EXTRACTED DATA

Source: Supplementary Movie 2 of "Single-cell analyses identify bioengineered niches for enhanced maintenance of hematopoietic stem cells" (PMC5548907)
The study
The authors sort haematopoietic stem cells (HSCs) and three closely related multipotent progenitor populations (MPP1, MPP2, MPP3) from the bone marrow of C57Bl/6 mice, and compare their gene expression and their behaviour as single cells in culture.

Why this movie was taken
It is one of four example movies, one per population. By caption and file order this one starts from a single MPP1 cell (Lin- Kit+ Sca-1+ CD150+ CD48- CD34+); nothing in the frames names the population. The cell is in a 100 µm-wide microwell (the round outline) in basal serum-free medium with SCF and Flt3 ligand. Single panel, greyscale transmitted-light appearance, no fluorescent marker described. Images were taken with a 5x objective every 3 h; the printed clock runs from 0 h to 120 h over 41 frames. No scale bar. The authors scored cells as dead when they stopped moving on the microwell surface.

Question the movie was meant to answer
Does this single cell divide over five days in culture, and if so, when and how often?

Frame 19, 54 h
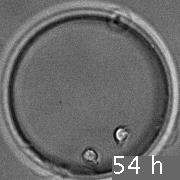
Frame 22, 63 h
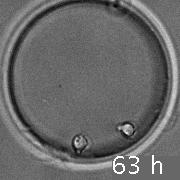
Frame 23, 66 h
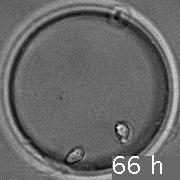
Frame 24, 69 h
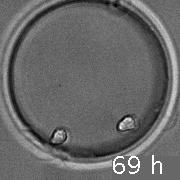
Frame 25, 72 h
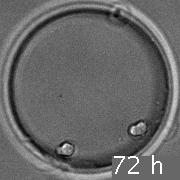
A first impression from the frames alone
The daughter's 'trailing knob' repeatedly sits on one fixed floor point, so the cell may be tethered there and pivoting rather than rebuilding its uropod. Seen: taking the dark floor speck as reference, I estimated where the faint particle (clear at 24-48 h and again at 72 h) should lie in each frame. By eye, the daughter's small tail at 54 h, its corner at 57 h, its knob at 60 h and its knob at 63 h all fall within about 1-2 µm of that point. The 66 h knob is within about 2-3 µm, and at 69 h a lobe covers the point. The body lies on a different side of the point over time: toward the wall at 63 h, away from the wall at 66 h. This gives another explanation for the earlier notes' 'swung or rebuilt uropod': a fixed adhesive foot with the body swinging around it. It would also explain why this daughter moved little while its sister ran across the well. Established: blood progenitors can hold on to a substrate by a localised rear or a thin tether while the body keeps moving. Inference: the spot is a preferred anchor, either sticky debris or material left by the mother. Because the cell stayed nearby, some overlap is expected by chance. The particle itself may also be what looks like a knob.

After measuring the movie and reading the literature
A blood progenitor's tail keeps touching one speck
In one young blood cell, in six of six consecutive pictures taken three hours apart, the tail or a corner lies within about 3 micrometres of the same speck on the well floor while the body sits on different sides of it; that the cell sticks there is a guess, and a lasting tether is not shown.

The tests that would prove sticking, a label, fast imaging and seeded floors, cannot be run on this movie, and frames outside the claimed episode do not repeat the effect as a group (p = 0.16). The claim is therefore about one daughter cell and one particle.

Blood progenitors crawl with a narrow rear, the uropod, that can stick. The first reader proposed that between 54 and 69 h one daughter of this MPP1 cell kept its tail on a floor particle while the body swung round.

The coincidence is there. After registration the faint particle reappears at one place before and after the episode, unmoved to about 0.3 µm. In six of six frames the tail, knob or corner lies near it: mean 1.65 µm, against 6.9 µm for randomly turned outlines. Four are clear knobs or tails; 57 and 69 h are a corner and a lobe. The body lies north, west, north, east, north and north-east. The particle is too dim to be the knobs at 60-66 h.

Because the pattern was picked after looking, I scanned every floor pixel and every six-frame window without using the particle. The tightest pivot was these six frames, one pixel from the particle; with all cells randomly turned, any place and window did as well in 2 of 300 runs. The pivot fell within 1.8 px of the particle in nine of nine outline settings, though significance was lost at the highest threshold (p = 0.18). Earlier fixed-window settings gave up to p = 0.35, and a separate knob detector failed where dim knobs vanish.

A continuous tether is not shown. The tail points away at 51 h, the cell is clear at 72 h, and a corner is back at 75 h. With 3 h gaps in cells that may cross a well within an hour, repeated touching of a sticky spot explains the frames as well as one hold, and the return better. Chance inward-pointing tails remain possible. The other three movies offer no test.

The paper scores divisions; neither Fig. 2 nor Supplementary Fig. 2 shows this, and its nearest remark is that HSCs on tethered ligands keep moving. Progenitors anchoring to stromal cells by a magnupodium and leukocyte rears stuck to matrix are known. What is left is one case on a stroma-free floor. Imaging every 1-2 min on clean and particle-seeded floors, scored blind, would decide it.

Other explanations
1. One unbroken tether 54-69 h with the body pivoting (the reader's reading): ~20%. For: six consecutive frames, best pivot 1 px from the particle. Against: 3 h gaps cannot show continuity (HSPCs on fibronectin can cover almost 100 µm in under an hour); leaving and returning at 72-75 h favours repeated contact.
2. Confined wandering with a uropod that happens to point inward: ~18%. For: held-out p 0.16; other floor points are occupied more; p is 0.18 at threshold 40. Against: selection-corrected 0 of 4000 and 2 of 300, vector-shuffle p 0.004, blind pivot coincident with the particle in 9 of 9 settings.
3. Optical artefact (particle brightening the edge, or drift): ~7%. For: possible contribution at 54 and 57 h. Against: background containing the particle was subtracted, knobs brighter, registration steady.
4. Particle carried by the cell: rejected, it does not move or change.

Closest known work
Nearest opened: PMC12238381 (passages). Human HSPCs in fibronectin-coated microwells form a narrow magnupodium attached to a stromal cell. Same: localised anchoring of a progenitor by a protrusion in a microwell. Differs: anchor is a living cell, fixed at 24 h, human. What is left as new: repeated tail contact with one particle on a stroma-free floor, in one cell.
PMC8479938 (Bessy 2021, original report): could not be opened.
PMC10431918 (passages): neutrophil uropods stay stuck to matrix while the front advances. Same: anchored rear. Differs: cell type, matrix.
PMC5531424 (passages): CD34+ cells switch between uropod-bearing and round forms. Same: mobile uropods; no fixed anchor in passages read.
PMC13617278 (passages): HSPCs on fibronectin attach, detach, migrate or stay. Same: transient adhesion; no pivot point in passages read.
PMC2794375 (search abstract only): flotillins in the uropod of primitive haematopoietic cells.

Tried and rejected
Particle drift or dragging: none beyond 0.5 px. Particle posing as the knob: too dim at 60-69 h. Wall-directed tails: angle to outward radius runs from 20 to 141 deg. General trapping at the particle: not the most visited floor point (11 of 41 frames; maximum 16 elsewhere). Mother's tail as a fixed foot: tip scatter at or above body scatter in all but one 6-frame window (6 h start, 11.5 vs 12.9 px). Selection of best window as the whole cause: 0 of 4000 at the particle, 2 of 300 anywhere. Absolute-contrast outlines: dominated by asymmetric halo. MPP2 daughters meeting at pointed ends: looked like cell-cell contact, floor fixity not measured.

INSTRUCTIONS TO FOLLOW
Find the word "culture" in the data and copy out each line where it turns up.

RESULT FOR THIS TASK
The authors sort haematopoietic stem cells (HSCs) and three closely related multipotent progenitor populations (MPP1, MPP2, MPP3) from the bone marrow of C57Bl/6 mice, and compare their gene expression and their behaviour as single cells in culture.
Does this single cell divide over five days in culture, and if so, when and how often?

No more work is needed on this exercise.